> [Activity] All lines before the one containing "The authors wound", plus that line itself, are to be printed exactly as they appear below.

> [Supplied data]
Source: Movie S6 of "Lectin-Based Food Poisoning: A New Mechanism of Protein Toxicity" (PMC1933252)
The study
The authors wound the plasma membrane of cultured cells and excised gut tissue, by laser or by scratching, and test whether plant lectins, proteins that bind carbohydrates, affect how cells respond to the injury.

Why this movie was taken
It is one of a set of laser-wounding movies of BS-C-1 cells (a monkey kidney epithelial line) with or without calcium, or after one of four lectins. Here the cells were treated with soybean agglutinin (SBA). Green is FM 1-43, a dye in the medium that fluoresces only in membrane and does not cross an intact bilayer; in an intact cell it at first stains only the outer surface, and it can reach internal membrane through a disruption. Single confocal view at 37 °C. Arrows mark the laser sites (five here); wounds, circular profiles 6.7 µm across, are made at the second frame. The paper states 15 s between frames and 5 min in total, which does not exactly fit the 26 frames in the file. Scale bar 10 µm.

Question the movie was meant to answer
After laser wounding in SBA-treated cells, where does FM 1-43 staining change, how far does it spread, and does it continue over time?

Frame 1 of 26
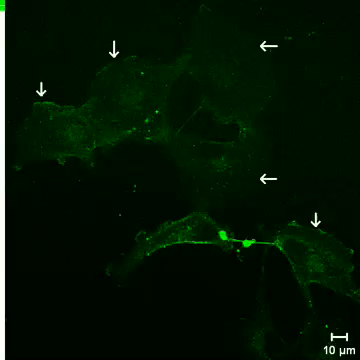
These BS-C-1 kidney epithelial cells are still unwounded, and their plasma membranes are keeping FM 1-43 outside. The dye stains thin, well-spread cells only faintly, more strongly along free edges and folds where membrane stacks up in the optical section, and no cell has a bright patch at an arrowed site. The upper cells form a loose group around a cell-free gap crossed by a fine membrane strand. Below, two cells are joined by a taut, strongly stained process carrying two intense bodies, perhaps blebs or membrane debris. Scattered puncta are probably endosomes that took up dye by normal endocytosis, or particles on the surface, so not all punctate signal means injury.

In other cells, calcium entering through a tear triggers exocytosis and membrane fusion near the wound, which lowers membrane tension and helps reseal it, typically within seconds to a minute or so. Soybean agglutinin binds galactose and N-acetylgalactosamine on surface glycans and, being multivalent, could crosslink glycoproteins and hinder that repair. The laser will test this: a resealed cell should show limited staining near the wound that then stops growing, whereas an open cell should keep admitting dye, which would spread through its internal membranes, including the endoplasmic reticulum and nuclear envelope.

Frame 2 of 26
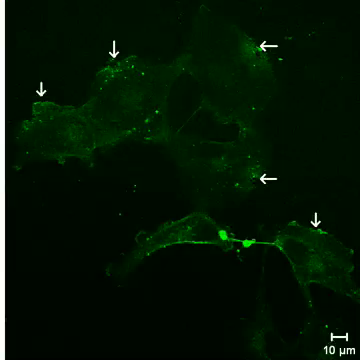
The laser has now torn the plasma membrane, and FM 1-43 is reaching membrane that was shielded a frame ago. The clearest breach is in the upper right cell: staining hugs the wounded margin around a bright spot and a small dark gap, probably where membrane was destroyed, and a diffuse haze reaches some 10-20 µm into the cell. That haze suggests dye has entered and is partitioning into the endoplasmic reticulum and other internal membranes.

The upper middle cell and the one at the lower of the two right-hand sites respond differently, with clusters of new puncta near the wound. These may be vesicles stained through the tear, vesicles exposed to dye by wound-triggered exocytosis, or membrane fragments; one frame cannot separate these. The far left cell gains only modest edge staining and puncta, and the lower right cell barely changes beyond a brighter spot at its margin.

Entry is local so far, with cell centres still dim. Whether SBA blocks resealing depends on whether these patches keep growing.

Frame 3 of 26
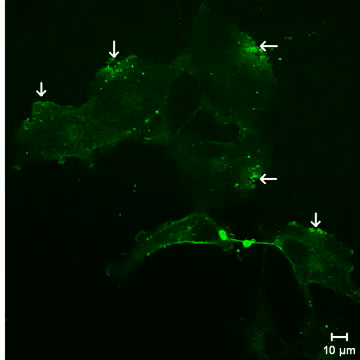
Four of the wounded cells are still gaining stained membrane about one frame after injury, so their tears have probably not fully sealed. In the upper right cell, the faint haze has become a bright, textured patch, with a dense band just inside the wounded margin and staining reaching along the edge on both sides. Signal beside the wound nearly doubles while the haze advances only about 3 µm, as expected if FM 1-43 binds the first internal membranes it meets, probably endoplasmic reticulum and vesicles, before much travels deeper. Vesicles gathering or fusing at the wound could add to the band.

The upper middle cell and the one at the lower right-hand site show denser clusters of puncta, with diffuse staining between them, which favours dye entry over scattered fragments alone. The lower right cell's marginal spot brightens and more than doubles in bright area, still hugging the edge. Only the far left cell holds steady after its first gain of edge stain and puncta. Membrane away from the wounds stays steady, so this is not general dye loading. Normal resealing can also take this long, so failure is not yet shown.

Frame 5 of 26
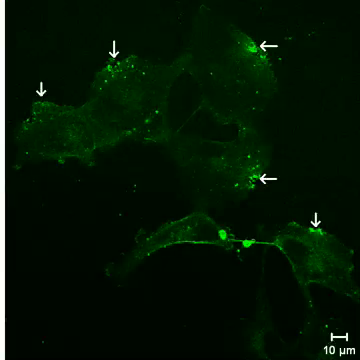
The wounded cells are passing the peak of dye entry, and most are now consolidating stained membrane at their tears. In the upper right cell, the haze within about 5-10 µm of the wound fades, though its outer limit hardly moves, while a compact, brighter mass forms against the margin, including a ring a few micrometres across. The ring may be a large vesicle made by membrane fusion, or membrane around the lesion; contraction of the cortex or a small focus change could also condense the patch.

The upper middle cell dims around its wound, so its puncta stand out as separate bodies of much the same number. The cell at the lower right-hand site is slightly behind: its bodies grow brighter and its haze spreads a few micrometres deeper. In the lower right cell the marginal patch brightens further, and a faint haze reaches inward from it for the first time, by roughly 10-15 µm, so dye has entered here too. The unwounded neighbour stays steady, so bleaching is unlikely to explain the fading.

Dye influx has probably slowed at two wounds and is only now peaking at two others, which argues against wide-open tears but leaves sealing unproven.

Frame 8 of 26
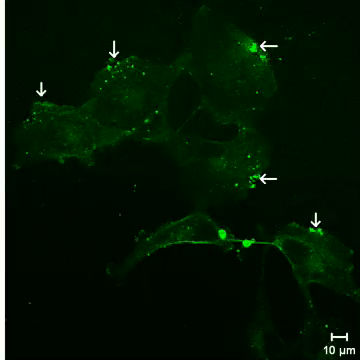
The wounded cells are holding the injury response at their margins: stained membrane condenses there while the diffuse stain around most wounds fades. In the upper right cell, the dark centre of the ring has filled in, leaving a solid, brighter mass a few micrometres across, and two neighbouring spots along the edge have joined into one short bar. Vesicles packing or fusing at the lesion, or membrane closing over it, could do this. So could continued dye binding to membrane already there, or a slight focus shift. The filling makes a lasting large vesicle less likely as the explanation for the ring.

The upper middle cell and the one at the lower right-hand site keep their discrete bodies as the haze between them fades, and the lower right cell's marginal patch stays at the edge while its haze dims. Trace staining does appear farther in, some 15-20 µm from the wound in the upper right cell and at the lower right-hand site. Dye that entered early and is now diffusing through connected internal membrane could explain it, as could a weak leak. The far left cell barely changes.

A freely open tear should be staining deeper membranes strongly by now, as the authors' calcium-free cells do at this stage, so entry is probably restricted. The upper right cell's brightening could still mean a slow leak.

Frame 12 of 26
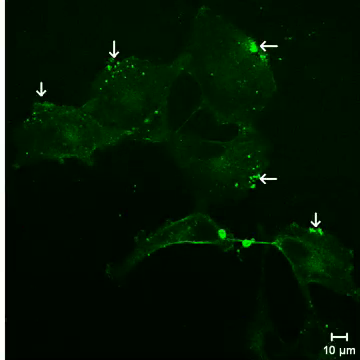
The wounded cells have largely reached a plateau: the stained membrane stays in place at the tears, and no bright FM 1-43 front moves inward from them. The upper right cell's mass lengthens along the margin to about 8 µm while the haze beside it changes little, which fits a slow local addition of vesicles or dye rather than open flow into the cell. At the lower right-hand site the stain around the bodies fades further. Bodies there and in the upper middle cell keep almost the same arrangement, as does the lower right cell's marginal patch. They are probably anchored in the cortex or at the surface instead of trafficking away.

A faint grainy signal continues to rise deeper in the lower right cell, near the nucleus, and very slightly in the body of the upper right cell. The unwounded neighbour's body does not brighten and even dims slightly, so general endocytosis of dye is not the obvious source. Dye that entered at the wound may be spreading thinly through internal membranes; a weak leak, injury-triggered endocytosis or focus drift could contribute.

This persistence favours restricted entry in SBA-treated cells. It does not prove sealing, because membrane near a small remaining hole could already be saturated with dye.

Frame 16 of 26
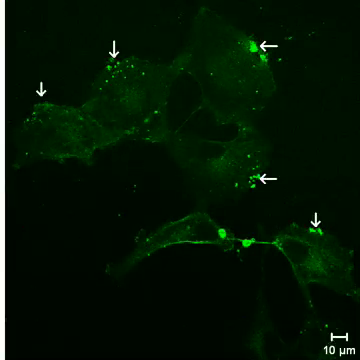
The wounded cells remain at their plateau, and only the upper right cell is still visibly remodelling its injured margin. There the main mass of stained membrane keeps nearly the same size. The smaller neighbouring deposit gathers from loose grains into a brighter, more compact body along the edge, growing from about 8 to 14 µm² in bright area, with no FM 1-43 front moving into the cytoplasm. Slow vesicle clustering or fusion, or cortical contraction drawing fragments together, could do this, and so could slight dye addition to membrane already there.

In the upper middle, lower right-hand and lower right cells, the stained bodies hold their places at the wounds, so they are not being rapidly cleared or trafficked inward. The faint signal deeper in the lower right and upper right cells still creeps up by a few per cent, far too little for an open tear, so a very slow leak or redistribution of earlier dye both remain possible.

Several more frames without a bright inward spread strengthen the case that these SBA-treated cells are restricting dye entry, probably by resealing, though the dye cannot exclude a very small residual leak.

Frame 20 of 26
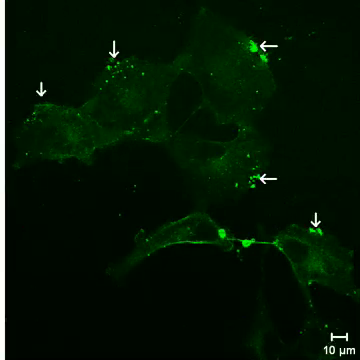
The wounded cells are still confining bright FM 1-43 staining to their injured margins, with almost no change in how far it reaches. In the upper right cell, a short prong becomes distinct on the main mass, along the edge where the stain had been fainter and grainier, while the haze beside it clears. The neighbouring deposit fills out a little farther along the edge, and the cytoplasm behind both stays dim. Because the total signal around this wound is no longer rising, the change is more likely membrane gathering or sharpening within the cortex than new dye coming in, although slow loading of membrane already there is possible. The core of the mass looks close to display saturation, so further uptake there could go unseen.

Bodies at the other wounds keep their arrangement. The unwounded lower left cell slowly reshapes a small looped protrusion on the edge of its body, beside the base of its tapering process, probably a ruffle, so membrane remodelling continues away from injury. This supports restricted entry under SBA, with slow local remodelling at one wound rather than a fully static plateau.

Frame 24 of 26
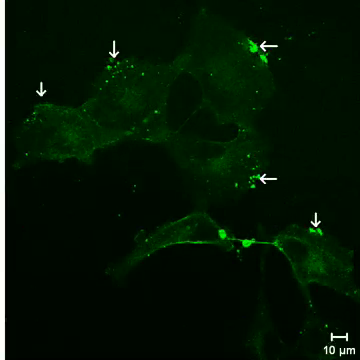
The upper right cell is still slowly reshaping stained membrane along its injured edge, without letting it spread inward. The prong on the main mass has become more solid and extends roughly 1 µm farther along the margin. The neighbouring deposit keeps its size as a tapered body along the same edge, while the haze behind both fades a little more. Total staining around this wound is not increasing, so membrane already stained is probably being drawn or packed along the cortex; dye slowly loading membrane there, through a tiny residual leak or from the outside, remains possible.

The other wounded cells keep their stained bodies in place, with no new front of FM 1-43 heading inward. Deposits this persistent mean the cells have not dispersed the stained membrane at the wound, although a confocal slice cannot tell surface folds from vesicles already taken in just beneath. Four wounds look stable and one is still changing shape rather than gaining stain. That argues against large open holes.

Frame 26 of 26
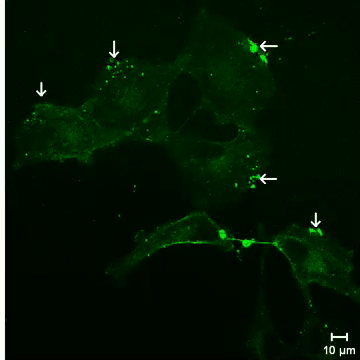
The wounded cells end the recording with bright FM 1-43 staining still confined to their injured margins and almost nothing changing. In the upper right cell, the main mass only becomes a little smoother and fuller where the prong joins it. The neighbouring deposit keeps its tapered shape, so the slow growth along the edge has nearly stopped. The bodies at the other wounds hold their places, and no cell shows a front of dye moving inward.

About six minutes after injury, staining is therefore local, formed mostly in the first few frames, and around the wounds it has since faded from its peak. That pattern fits SBA-treated cells that resealed, with stained vesicles or folded membrane left in the cortex. The authors' untreated cells with calcium look alike, whereas their calcium-free and concanavalin A-treated cells go on filling with dye. A tiny leak onto already saturated membrane cannot be excluded. The far left cell gave the weakest response, but it stained at once in frame 2 and still carries puncta around a notch in its margin, so it was probably breached slightly and sealed early. A modest slowing by SBA cannot be judged from a single field.

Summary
The plasma membrane of a BS-C-1 cell keeps FM 1-43 outside; a tear lets the dye bind internal membrane until repair closes the hole. In other cells, calcium entry drives that repair through exocytosis and membrane fusion.

Before injury (frame 1), no arrowed site had a bright patch. Taking 15 s per frame, all five wounds gained stain at frame 2, and brightly stained area peaked about 30 s after injury (frame 4, roughly 550 µm² in all), then halved by frame 26. In the upper right cell the near haze began to fade by 45 s (frame 5) as a compact mass formed at the margin, solid by 90 s. At the upper middle and lower right-hand sites haze faded to leave a similar number of separate bodies; the lower right cell's marginal patch peaked at 30–45 s; the far left cell gained least. From about 2.5 min (frame 12) most deposits held their places, while the upper right cell's were reshaped along its edge until about 5.5 min. The cells probably restricted dye entry early despite SBA.

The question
In SBA-treated cells, FM 1-43 staining changes at the wounded margins. In the upper right cell haze reaches about 12–16 µm at first (frames 2–3); it then fades, leaving a marginal mass about 8 µm long (frame 12). The lower right and lower right-hand cells also show faint haze some 15 µm inward by frame 5, then lose most of it near the wound. No cell fills with dye by frame 26. Strong staining does not continue: near-wound signal averaged over the five sites falls about 40% from its peak. What continues is reshaping of the upper right deposits (frames 12–24) and a slight rise of faint signal deep in some wounded cells.

Companion movies give the comparison. Untreated cells with calcium peak at the same frame and stay local, whereas calcium-free and concanavalin A-treated cells keep filling. The SBA cells therefore resemble resealing cells. Near-saturated signal could hide slow uptake, and one field cannot show a small delay.

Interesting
First, the upper right cell's early haze fades while a solid mass forms at its margin (frames 3–12). The cell may be gathering stained vesicles or endoplasmic reticulum into a plug, or its cortex may be contracting. I am fairly sure of the change, unsure of the cause; focus drift could contribute. Z-stacks with lysosome, ER and actin markers, with and without myosin inhibition, would test this.

Second, deposits later extend along this cell's edge, not inward: the smaller one nearly doubles in frames 12–18, then a prong lengthens by about 1 µm. Total stain there does not rise, which favours gathering of membrane over a leak. Meanwhile faint signal deep in the upper right, lower right-hand and lower right cells creeps up, though the unwounded lower left cell's body does not. Early dye spreading through internal membranes, a tiny leak or focus drift could explain this. A second, impermeant dye added at 3 min would detect a leak, and electron microscopy would show the deposits.

Third, wounds differ: one large mass, scattered bodies, a marginal patch, or a few puncta around a notch. Cell thickness, real breach size or bound SBA could explain this, but with five sites my confidence is low. Labelled SBA, calcium imaging and many calibrated wounds would separate these.

> [Response area]
Source: Movie S6 of "Lectin-Based Food Poisoning: A New Mechanism of Protein Toxicity" (PMC1933252)
The study
The authors wound the plasma membrane of cultured cells and excised gut tissue, by laser or by scratching, and test whether plant lectins, proteins that bind carbohydrates, affect how cells respond to the injury.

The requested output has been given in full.